The elastic fibers are fragmented and curled giving appearance of raveled wool with a focus of calcification. (H&E, 40x). [Copyright: ©2018 Jha et al.]

Discussion

The term PPPXE was first used in 1979 by Hicks [4]. Earlier it was described as pseudoxanthoma elasticum (PXE) with coexisting elastosis perforans serpiginosa (EPS).

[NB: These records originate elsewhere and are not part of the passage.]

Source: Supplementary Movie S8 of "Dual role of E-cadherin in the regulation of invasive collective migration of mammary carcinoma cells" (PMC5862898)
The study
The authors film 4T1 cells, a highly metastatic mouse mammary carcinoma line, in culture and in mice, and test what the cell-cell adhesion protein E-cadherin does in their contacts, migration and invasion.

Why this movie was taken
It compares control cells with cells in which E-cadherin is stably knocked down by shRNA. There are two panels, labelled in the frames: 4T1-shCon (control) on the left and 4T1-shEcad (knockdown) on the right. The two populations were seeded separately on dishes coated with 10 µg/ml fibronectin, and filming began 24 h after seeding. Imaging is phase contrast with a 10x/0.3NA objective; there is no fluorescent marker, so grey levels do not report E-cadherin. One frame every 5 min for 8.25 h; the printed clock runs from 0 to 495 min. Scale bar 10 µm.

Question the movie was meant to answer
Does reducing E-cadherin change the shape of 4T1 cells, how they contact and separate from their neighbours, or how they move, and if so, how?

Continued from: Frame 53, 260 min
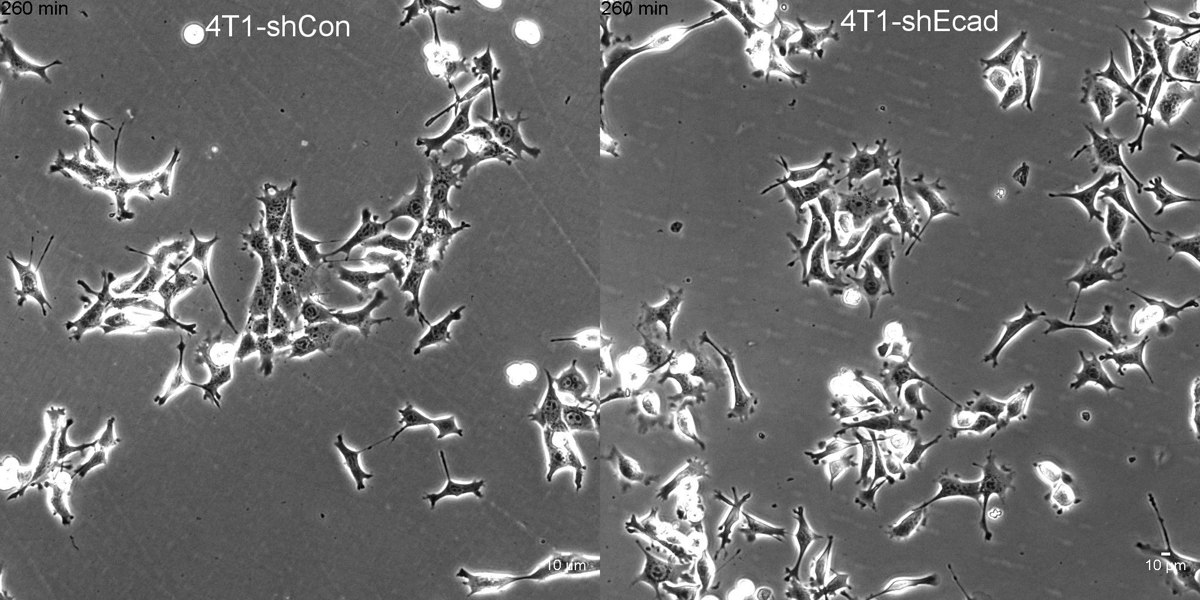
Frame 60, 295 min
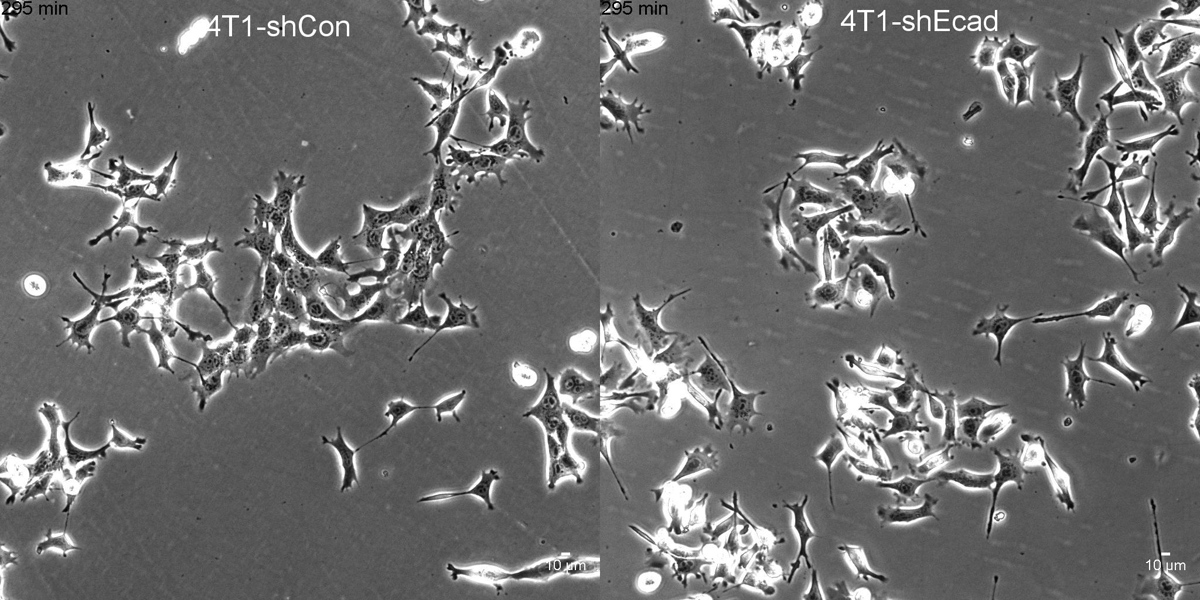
Control cells now consolidate the island and chain into a nearly continuous sheet: cells flatten into the space between them and abut over broad flanks. The chain cell that broke free around 255 min rejoins the base by about 290 min, so that separation was temporary, and rounded cells at the island's lower edge respread against their neighbours by 285 min. Retained E-cadherin probably stabilises these new contacts as protrusions meet, though respreading and crowding also help. Control contacts still yield where narrow: in the isolated trio, the two cells that had stayed together draw out to a thread by about 280 min, so all the remaining links there are slender. The isolated sphere that rounded at 230 min elongates at about 285 min and is a doublet by 295 min, confirming its mitosis.

Knockdown cells regain contacts too. The left-hand spindle that had separated meets a broad, advancing neighbour by about 270 min and stays beside it, and the lower central cluster gathers in nearby cells. Yet the upper cluster opens around larger internal gaps, and the right-hand cells stay largely spindly, meeting mostly by ends or short flanks. Knockdown thus seems to limit how far contacts widen more than whether cells meet.

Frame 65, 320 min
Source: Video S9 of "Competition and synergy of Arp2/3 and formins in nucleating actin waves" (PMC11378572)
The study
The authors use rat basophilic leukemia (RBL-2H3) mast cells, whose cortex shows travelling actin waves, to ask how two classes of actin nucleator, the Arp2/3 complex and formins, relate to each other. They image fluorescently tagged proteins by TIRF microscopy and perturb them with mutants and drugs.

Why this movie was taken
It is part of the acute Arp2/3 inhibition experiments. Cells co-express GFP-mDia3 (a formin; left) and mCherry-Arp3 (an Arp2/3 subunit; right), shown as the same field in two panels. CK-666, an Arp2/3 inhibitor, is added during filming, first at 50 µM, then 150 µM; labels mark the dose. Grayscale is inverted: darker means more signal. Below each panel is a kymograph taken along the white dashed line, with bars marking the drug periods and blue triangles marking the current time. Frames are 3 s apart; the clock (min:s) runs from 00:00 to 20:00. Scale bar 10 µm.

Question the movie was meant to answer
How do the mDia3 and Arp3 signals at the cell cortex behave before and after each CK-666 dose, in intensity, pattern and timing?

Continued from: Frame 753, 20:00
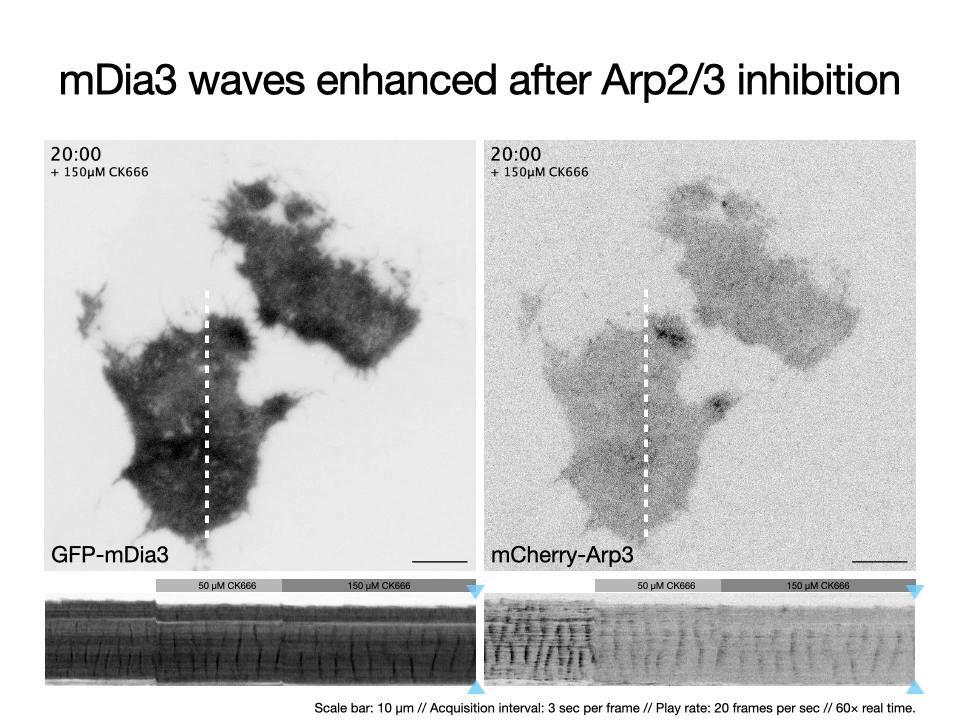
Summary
The mast-cell cortex behaves as an excitable layer: a patch activates, recruits actin nucleators, clears, recovers and fires again. Before drug (00:00–05:00), Arp2/3 assembled in dense fields of puncta that crossed the cells at about 1 µm/s and returned roughly every 33–36 s. Their routes shifted, and two converging fields died where they met (04:00–04:15), as refractory cortex would predict. mDia3 travelled with most passes above a large, even pool, and came first: it typically rose and faded about 5 s before Arp3 peaked at the same place (02:27–02:30, 03:30–03:36, 04:42–04:48).

After 50 µM CK-666 was added at 05:00, dense Arp3 puncta broke up by 05:12 while mDia3 stayed at the cortex. Stronger, slower mDia3 waves then recurred through 50 µM and, from 10:54, 150 µM drug; one can be followed across the cell (18:00–18:30). Arp3 still trailed them as faint, diffuse fields, and stayed clustered at protrusive sites. The formin rhythm therefore does not need dense Arp2/3 assemblies. Both nucleators probably follow a shared upstream Rho-family signal, with branched actin normally restraining formin recruitment and helping set the tempo.

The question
The movie answers this well for pattern and timing, less well for absolute intensity. In intensity, the rise and fall of Arp3 in the waves drops to about 40% of its untreated size at 50 µM and about a third at 150 µM, while that of mDia3 grows by roughly 40% at 50 µM and little more at 150 µM. mDia3's average level hardly changes; small steps at drug additions, with field shifts and a sharpness change, are probably optical. In pattern, Arp3 changes from dense puncta to diffuse haze, and mDia3 from faint patches to clear bands. In timing, the period lengthens in the lined cell from about 36 s to 45 s and then 50–55 s, and in the neighbour from about 33 s to 50–60 s, and mDia3 leads Arp3 by about 5 s at every stage. Waves travel only slightly slower. There is no vehicle control or washout, and only two cells.

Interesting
First, mDia3 leads Arp3 before drug and under both doses. Before drug about seven in ten local Arp3 peaks follow a clear mDia3 rise, against under three in ten by chance. The lead survives inhibition, so the formin does not wait for branched actin; it may read an earlier step of the signal, or its filaments may serve as mothers for branching. I am confident of the order, not the cause. Cdc42 and Rho sensors with faster imaging, and formin depletion, would test this.

Second, the rhythm slows as Arp2/3 is inhibited. The period holds across each dose rather than drifting steadily, which favours a drug effect. Branched actin may speed recovery of the upstream signal. In a companion movie of this study, Cdc42 activity keeps pulsing, more slowly, in a cell whose actin waves are abolished by cytochalasin D. In mitotic RBL cells, PI(3,4)P2 turnover sets the wave period (PMC13281794), so slower lipid recovery is one candidate. Washout, vehicle and an inactive analogue would check this.

Third, Arp3 still follows the waves diffusely and clusters in the neighbour-facing lobe and side protrusion at 150 µM (17:18, 20:00). It may be recruited without branching, or some complexes may resist. CK-666 does not block branching by complexes containing ArpC1B (PMC11316031), an isoform prominent in blood cells (PMC5382316). I am confident of the persistence, not the cause. An actin marker, CK-869 and photobleaching recovery of Arp3 would help.

Lund and Gilbert were the first to establish it as a separate entity [7]. The term “localized acquired cutaneous pseudoxanthoma elasticum” was also proposed, as PPPXE was believed to be “acquired” and lacked “systemic involvement.” [8] Recently, the term “perforating calcific elastosis (PCE)” has been suggested to describe this condition [9]. On dermoscopy, a yellowish hue may be due to the elastolysis of elastic fibers or the presence of calcium deposits as in PXE [10,11]. There is no established treatment of PPPXE. Dietary calcium restriction (800 mg/day) and oral phosphate binder have been reported to have significant clinical improvement in PXE [12]. These treatment modalities may be tried in PPPXE, as the pathological process involved in PXE and PPPXE is similar. We report PPPXE with calcinosis cutis in a rare presentation along with dermoscopic findings.